Yes, I think -- so when you're talking about the slippage, when I look at the VIZIYA business, it has had sort of a steady-state business of smaller opportunities that are there and that they've had success on in the perpetual license area. But they're kind of at the tipping point where they get into sort of the -- they are matriculating to the much larger multimillion-dollar license opportunities and they are pursuing some of those, I'm not at liberty to explain -- to talk of the specifics. But they're getting very far in those processes and are definitely -- there is an indebted auction where their business can grow in a meaningful way through that. And some of that's driven by existing strength of their relationship, particularly with SAP but some of that is just -- particularly on the scheduler side, the level of functionality that's very much driven. So the extent to which you get an enterprise-wide license opportunity, that's where you're going to get -- pick Company X, you're going to get an enterprise-wide license opportunity versus individual licenses with sites. That's where you're going to get the multimillion-dollar license opportunities. And they're pursuing both, they're pursuing the ordinary course, smaller site-specific perpetual software license opportunities, but they're also now participating in RFP processes for the enterprise-wide opportunities. And I kind of see it as a matter of time before they land one of those, and that would be a material increase in revenue for their business but also credibility with them to get more opportunities to leverage that kind of expertise. And once you get into that area, it often tends to -- once you are successful with one customer, there's often a pile-in effect as well.
That's quite interesting.
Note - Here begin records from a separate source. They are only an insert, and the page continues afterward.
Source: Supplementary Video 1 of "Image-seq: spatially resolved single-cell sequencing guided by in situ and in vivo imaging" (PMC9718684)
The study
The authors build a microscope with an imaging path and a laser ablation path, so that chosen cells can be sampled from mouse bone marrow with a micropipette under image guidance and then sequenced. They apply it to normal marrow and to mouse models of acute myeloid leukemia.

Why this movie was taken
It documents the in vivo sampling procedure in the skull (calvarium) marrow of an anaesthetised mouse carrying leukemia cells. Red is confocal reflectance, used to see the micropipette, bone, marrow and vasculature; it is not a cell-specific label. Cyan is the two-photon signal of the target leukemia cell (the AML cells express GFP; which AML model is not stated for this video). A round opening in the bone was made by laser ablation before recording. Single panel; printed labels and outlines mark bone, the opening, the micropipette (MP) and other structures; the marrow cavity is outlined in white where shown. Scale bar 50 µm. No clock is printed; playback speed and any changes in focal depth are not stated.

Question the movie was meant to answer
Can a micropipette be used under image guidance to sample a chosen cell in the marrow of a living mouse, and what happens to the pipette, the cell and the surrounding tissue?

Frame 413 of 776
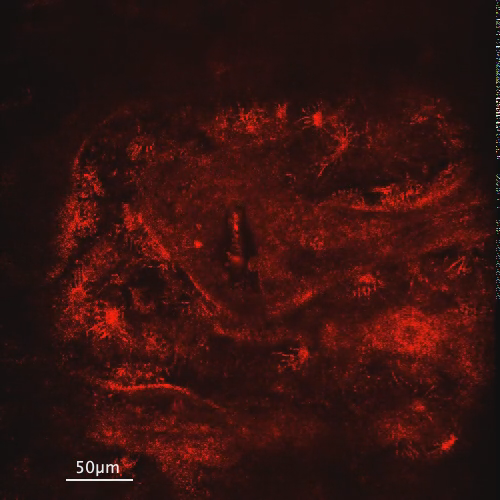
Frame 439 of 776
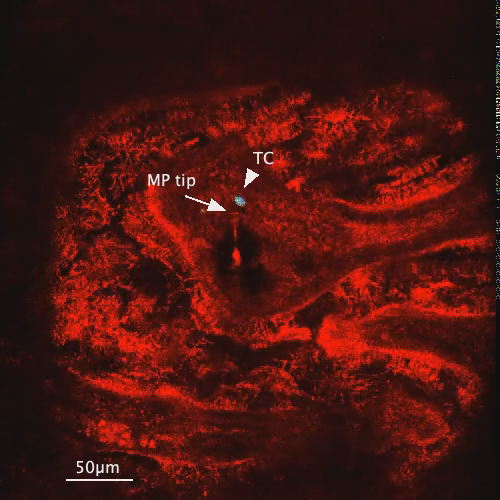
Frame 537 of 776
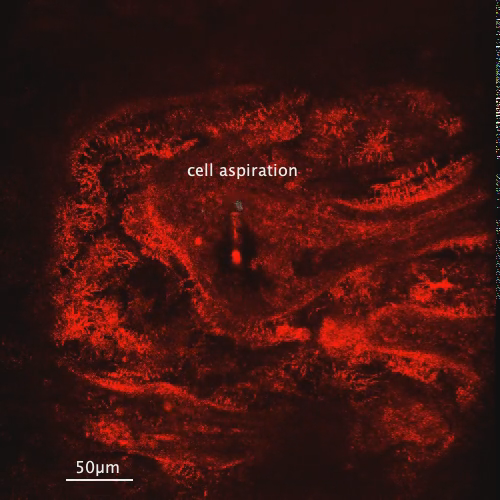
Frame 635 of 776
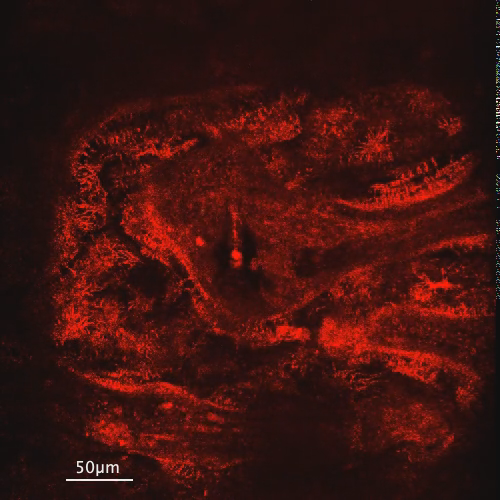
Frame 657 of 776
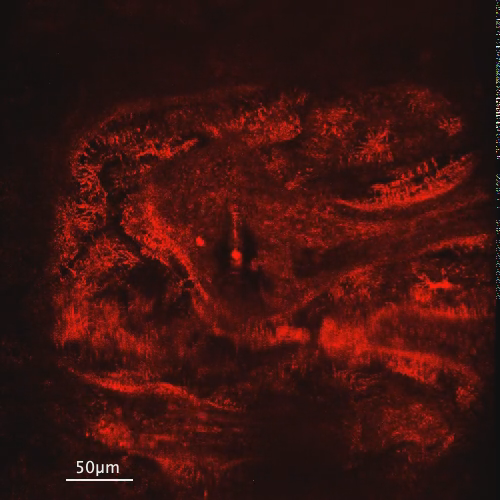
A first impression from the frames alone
Leukemia cell creeps under suction and is then lost abruptly, like tethered or caged material yielding. Seen: the cell holds its site at 509, is displaced slightly toward the tip by 531, and is dim and closer at 537. It is absent at 553 (by 539 in my denser notes) while cavity walls and the nearby reflective spot stay matched. Marrow within about 30 µm moves less than 1 µm. Inference: the cell is held by adhesion, matrix or crowding until a threshold is passed, so aspiration may double as an in vivo test of niche retention strength. A slow pressure ramp, a partial clog or cell stiffness could give the same curve.

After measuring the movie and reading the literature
Leukemia cell creeps towards pipette, then vanishes
In one movie, one leukemia cell in living mouse marrow slid about two micrometres towards a suction pipette and then vanished from view, but nearby marrow began to move at about the same time, so the movie gives no evidence that the cell was held by a tether that snapped.

This rests on one cell in one movie. Suction pressure, depth and replicate cells, which the claim needs, are not available, so no threshold can be measured.

The description is right. A cyan leukemia cell sits still about 10 µm from the pipette tip (SD 0.14 µm, frames 477-513). From about 519 it slides towards the tip, some 2.3 µm by 535 and 3.6 µm by 537, where it is dim; at 539 it is gone. Bone and the nearby reflective spot do not shift. The cell also brightens before it goes, so some of the change is probably axial (inference).

The tether inference leaned on still marrow. The marrow is not still. With the cell masked, marrow 8-14 µm from the tip moves 0.07 µm inward in the average starting at 517, 0.45 at 521 and about 0.6 at 529-533, fading to about 0.1 µm beyond 35 µm. The method gives nearly zero on still frames, recovers an injected field, and is not fooled by moving the cell alone. Cell and marrow start within about two frames of each other. The pipette bore fills through the creep, and motion deeper inside jumps at 539, as the cell is lost. A hand-turned air syringe, the device described, could produce such a rise in flow.

Not everything agrees with simple bulk flow. A converging 3D flow scaled to the cell predicts marrow movement from 14 to 50 µm fairly well, but in the nearest ring it predicts 1.47 µm and 0.63 was seen. Near marrow reaches three quarters of its movement by 525, when the cell has made 40%; then the marrow slows while the cell accelerates. Marrow behind the cell barely follows, and the right side moves more than the left. The cell thus slips past its neighbours. Position on the pipette axis, replaced texture, local yielding of marrow, or some holding of the cell could each explain this; the movie does not say which.

The other two movies show bulk marrow streaming in but have no isolated target. The paper shows about 100 neighbours in the sample and holes after larger extractions, and makes no retention claim in what I read. The nearest known work measures detachment pressure in vitro; embryo micro-aspiration shows smooth creep under controlled pressure.

Seen: creep, abrupt loss, marrow movement and slip. Inferred: rising suction as the cause, about 65%. A single-cell retention threshold is not supported, but not excluded: about 12%.

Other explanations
1. Cell held by adhesion or crowding until a threshold (about 12%). For: it lags marrow at 525, slips past it and is lost abruptly. Against: cell and marrow start together, movement is continuous with no seen hold under proven suction, and flow inside the pipette jumps at the same time as loss.
2. Marrow as a packed soft material that deforms, then yields locally (about 15%). For: marrow moves early then plateaus, texture within about 15 µm collapses. Against: needs pressure to tell it from a ramp.
3. Partial clog clearing (about 8%). For: the jump at 539. Against: filling is gradual before it.
4. Focus change or frame averaging as the sole cause: unlikely, as bone is fixed and marrow converges, but it may shape the dim frame 537.

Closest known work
Nearest, opened in part: PMC5380331, critical pressure to detach human HSCs and AML blasts from SDF1α or N-cadherin membranes by laser pressure waves. Same idea of retention strength; in vitro, calibrated, many cells. What would be left as new is an in vivo suction version, which this movie does not deliver.
PMC9718684 (opened): same movie; reports the aspiration, not the motion.
PMC12996985 (opened in part): FluidFM protocol for detaching single cells from a cell layer; in vitro.
PMC3011006 (opened in part): micro-aspiration of Xenopus gastrula tissue with controlled pressure; smooth power-law creep, and pressure history recoverable from displacement. Differs in organism and scale.
PMC12422286 (abstract only): marrow elasticity ex vivo.

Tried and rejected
First centroid window missed the cell; discarded. Search for cyan signal beside the shaft as the cell in the bore: flat. Model fits do not separate ramped sink from quadratic. A 2D sink overpredicts at every ring, 1.70/1.08/0.80/0.60/0.43 against 0.63/0.56/0.37/0.29/0.09 µm. Patch tracking shows inward movement on both sides but smaller than optical flow (0.20 and 0.24 µm at 533). The innermost ring falls to 0.10 µm at 537, probably because texture is replaced there, so it was not used after 535. My earlier statement that cell and marrow simply move together was too strong and is withdrawn.

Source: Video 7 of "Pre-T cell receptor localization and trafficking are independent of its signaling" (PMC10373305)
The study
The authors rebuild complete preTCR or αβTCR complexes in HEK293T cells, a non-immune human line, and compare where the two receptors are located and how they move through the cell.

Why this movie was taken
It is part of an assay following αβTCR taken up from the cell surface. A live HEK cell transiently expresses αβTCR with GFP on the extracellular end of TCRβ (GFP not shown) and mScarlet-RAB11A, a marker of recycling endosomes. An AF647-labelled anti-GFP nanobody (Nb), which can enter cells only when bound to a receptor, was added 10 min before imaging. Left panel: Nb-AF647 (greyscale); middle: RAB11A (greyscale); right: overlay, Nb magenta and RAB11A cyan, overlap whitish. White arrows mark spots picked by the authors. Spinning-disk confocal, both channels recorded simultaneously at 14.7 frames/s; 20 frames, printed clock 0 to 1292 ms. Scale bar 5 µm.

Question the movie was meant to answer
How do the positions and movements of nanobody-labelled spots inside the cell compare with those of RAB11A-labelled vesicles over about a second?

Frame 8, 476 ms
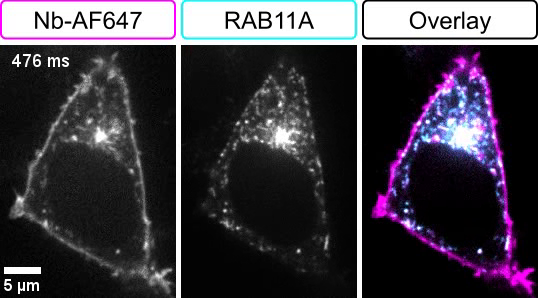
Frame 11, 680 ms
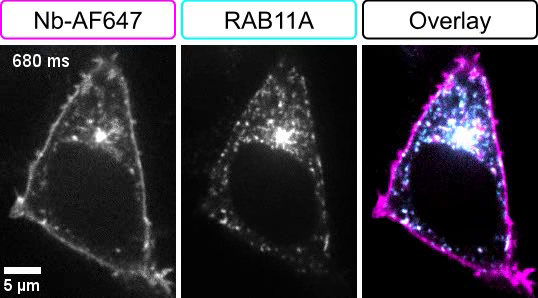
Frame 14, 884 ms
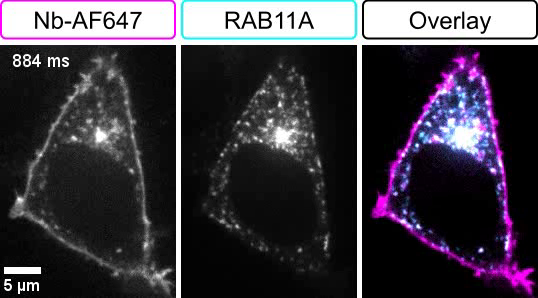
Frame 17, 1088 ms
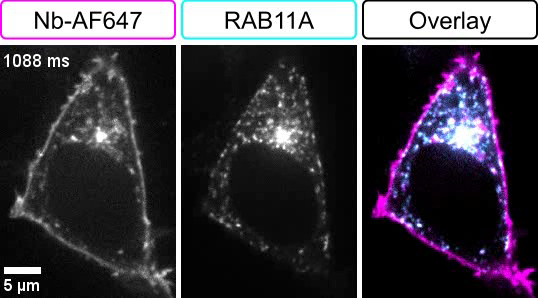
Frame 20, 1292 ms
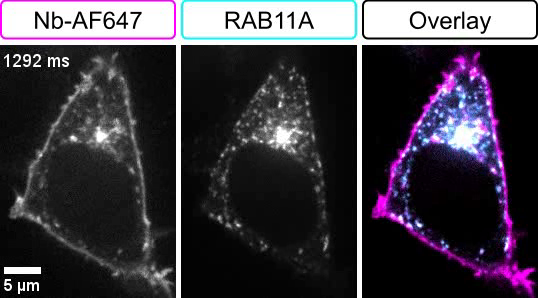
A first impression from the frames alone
Internalised receptor and RAB11A make the same steps, reversals and pauses on isolated carriers moving in different directions. Seen: the lone vesicle holds until about 340 ms, steps about 0.3 µm by 476 ms, makes smaller shifts, steps again by 1088 ms and slips back, with both labels together. The arrowed vesicle moves inward from 816 to 1088 ms, also with both labels. Established: the nanobody enters only on receptor, so its intracellular signal is receptor that has been at the surface. Inference: αβTCR taken up within 10 min rides on RAB11A carriers. Shared steps and reversals make chance overlap unlikely, but attached neighbouring vesicles or spectral leak remain possible.

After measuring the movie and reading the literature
Internalised T cell receptor moves with RAB11A vesicles
In one live human cell, three arrowed spots of T cell receptor taken up from the surface make the same small movements as spots of the recycling marker RAB11A while they can be followed, which is what the authors made the movie to show.

A T cell receptor taken up from the surface can return through recycling endosomes that carry RAB11A. This movie asks whether nanobody that entered on the αβTCR travels with RAB11A. Two limits come first: it is one cell for 1.3 seconds, and no nanobody-free or preTCR movie at this speed is available. The two other movies opened are minutes apart and lack RAB11A.

The observation holds for both named vesicles. Fitted separately in the two panels, the lone vesicle's steps correlate at 0.956, against at most 0.45 when one track is shifted in time, and the separation varies by about 20 nm. It moves 0.36 µm between 340 and 476 ms, reaches 0.71 µm by 1088 ms and slips back 0.14 µm; the early 'hold' is a wobble. The corner vesicle moves about 0.36 µm inward between 816 and 1088 ms in both channels, with step correlation 0.85. The third arrowed spot co-moves up to frame 14, then fades and cannot be followed. The cell barely drifts, and the two vesicles do not share each other's steps.

Across the cell, 29 of 81 RAB11A tracks had a close nanobody track, against 0 to 2 when the tracks were displaced, and 23 of those 29 exceeded the time-shift null; 52 RAB11A tracks had no partner.

Spectral leak is the serious rival, since the authors measured about 15% spillover. The lone vesicle survives it: with 26% of RAB11A subtracted, its step correlation is 0.92, and with 40% it is 0.87. The corner vesicle is less secure, at 0.57 against a null maximum of 0.46 with 26%, and inside its null with 40%. Cell-wide pairs fall to 15, then 6. The 26% is taken from the dimmest nanobody signal on bright RAB11A spots, in display units of unknown gain. The authors' corrected counts, low for preTCR, also argue against leak. Tethered vesicles remain possible.

The interpretation, that αβTCR taken up within about 10 minutes rides on RAB11A carriers, is supported, most firmly for the lone vesicle. Sharing one membrane is inferred; delivery to the surface is untested here.

It is the paper's own result. The legend says the arrows mark 'the colocalized movement of internalized Nb with RAB11A vesicles', and Fig. 5E-F show this cell and the counts. Work in Jurkat T cells had already placed internalised TCRζ in Rab11a endosomes within minutes. Only the step correlations are added.

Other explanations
Spectral leak of mScarlet into AF647 as the whole explanation (lone about 5%; corner and upper about 15%). For: about 15% spillover was measured, and the text does not say whether the displayed movie was corrected; subtraction removes many cell-wide pairs (29 to 15 at 0.26). Against: bright RAB11A spots reach Nb/RAB11A display ratios of 0.18-0.26 (1st-5th percentile of 623 spot detections, repeated over frames), while the lone vesicle is about 0.75 and varies 0.67-1.29; at 0.26 it keeps 70% of Nb amplitude and a step correlation of 0.92. Display gain is unknown, so 0.26 is an empirical ceiling, not a calibration; subtraction also adds noise, so lower correlations do not prove leak.
Two tethered vesicles (about 10%): not excluded. The lone vesicle's 57 nm y offset is no larger than the spot-to-spot scatter, so it does not decide.
Chance overlap (<1% for lone and corner) and cell or stage drift (<1%): against them are the nulls and displaced tracks and the drift and cross-vesicle tests.

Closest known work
Nearest: PMC10373305 (source, opened): same movie and same claim; what is left is only the step correlation and leak sensitivity for one cell.
PMC6763463 (opened at passages): activated Jurkat T cells; TCRζ sorted into Rab11a endosomes with half-maximal time about 187 s; 26.7% of TCRζ vesicles leaving the centre contain Rab11a and 80% of TCRζ-GFP fusion events involve Rab11a. Same: TCR on Rab11a carriers. Differs: activated T cells, TCRζ label, TIRF or two-photon, proximity measure.
PMC5913236 (opened at passages): internalised TCRζ enters a mobile flotillin-marked network. Same: moving internalised TCR. Differs: marker and activation.
PMC4571095 (search result opening only): Rab11 and transferrin-receptor recycling vesicles; general precedent.

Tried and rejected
Drift and chance were tested and rejected. Leak was rejected as sufficient for the lone vesicle but only less likely for the corner and upper spots. The 57 nm offset as real sub-vesicle separation was dropped. The rise in Nb/RAB11A ratio at frames 11 and 18-19 as RAB11A shedding was dropped: both channels dim together and the ratio returns to 0.79 by frame 20. Frames 1-2 were left out of later tests because their separation differs, possibly compression. One script failed on an argument and was rerun.

Does it change kind of the competitive dynamics on who they're going up against for the larger deals?
I'm not sure. I mean, I'm not sure it does. I think VIZIYA, for a relatively modest company, has an incredibly strong reputation from a technical perspective and also they're seen as extremely customer-focused. So I don't think from a competitive dynamic, there'll be a shift where they -- where there's a change in the marketplace. I think what you are seeing though is a centralized -- I think you're seeing more centralized buying or centralized procurement where some of the companies are trying to centralize the decision-making or trying to get results in those enterprise licenses versus resulting in individual licenses at the site. Although one of these -- in the dynamic is often there's a lot of economy that's given to the sites because of the technical nature. If you're running an oil and gas plant or a mining site, often the level of autonomy that's given to the local management team over their purchasing decision from software is much greater than you would see in a lot of traditional businesses. So there's still very much a business case and a market dynamic where there's an opportunity to sell perpetual software licenses one-off to the individual sites. So you see 2 things in the market. You're seeing a relative level of stubbornness because of the nature of autonomy that these sites have, but you're also seeing in general a push at the same time and an attempt in certain industries and certain companies specifically to try to result in an enterprise license approach. So you're seeing a bit of both at the same time.
Your next question comes from Todd Coupland from CIBC.
A couple of questions. I'll start with IRD. So you've obviously done well the last couple of quarters citing contracts and seasonality. How should we think about Q4 seasonality for IRD?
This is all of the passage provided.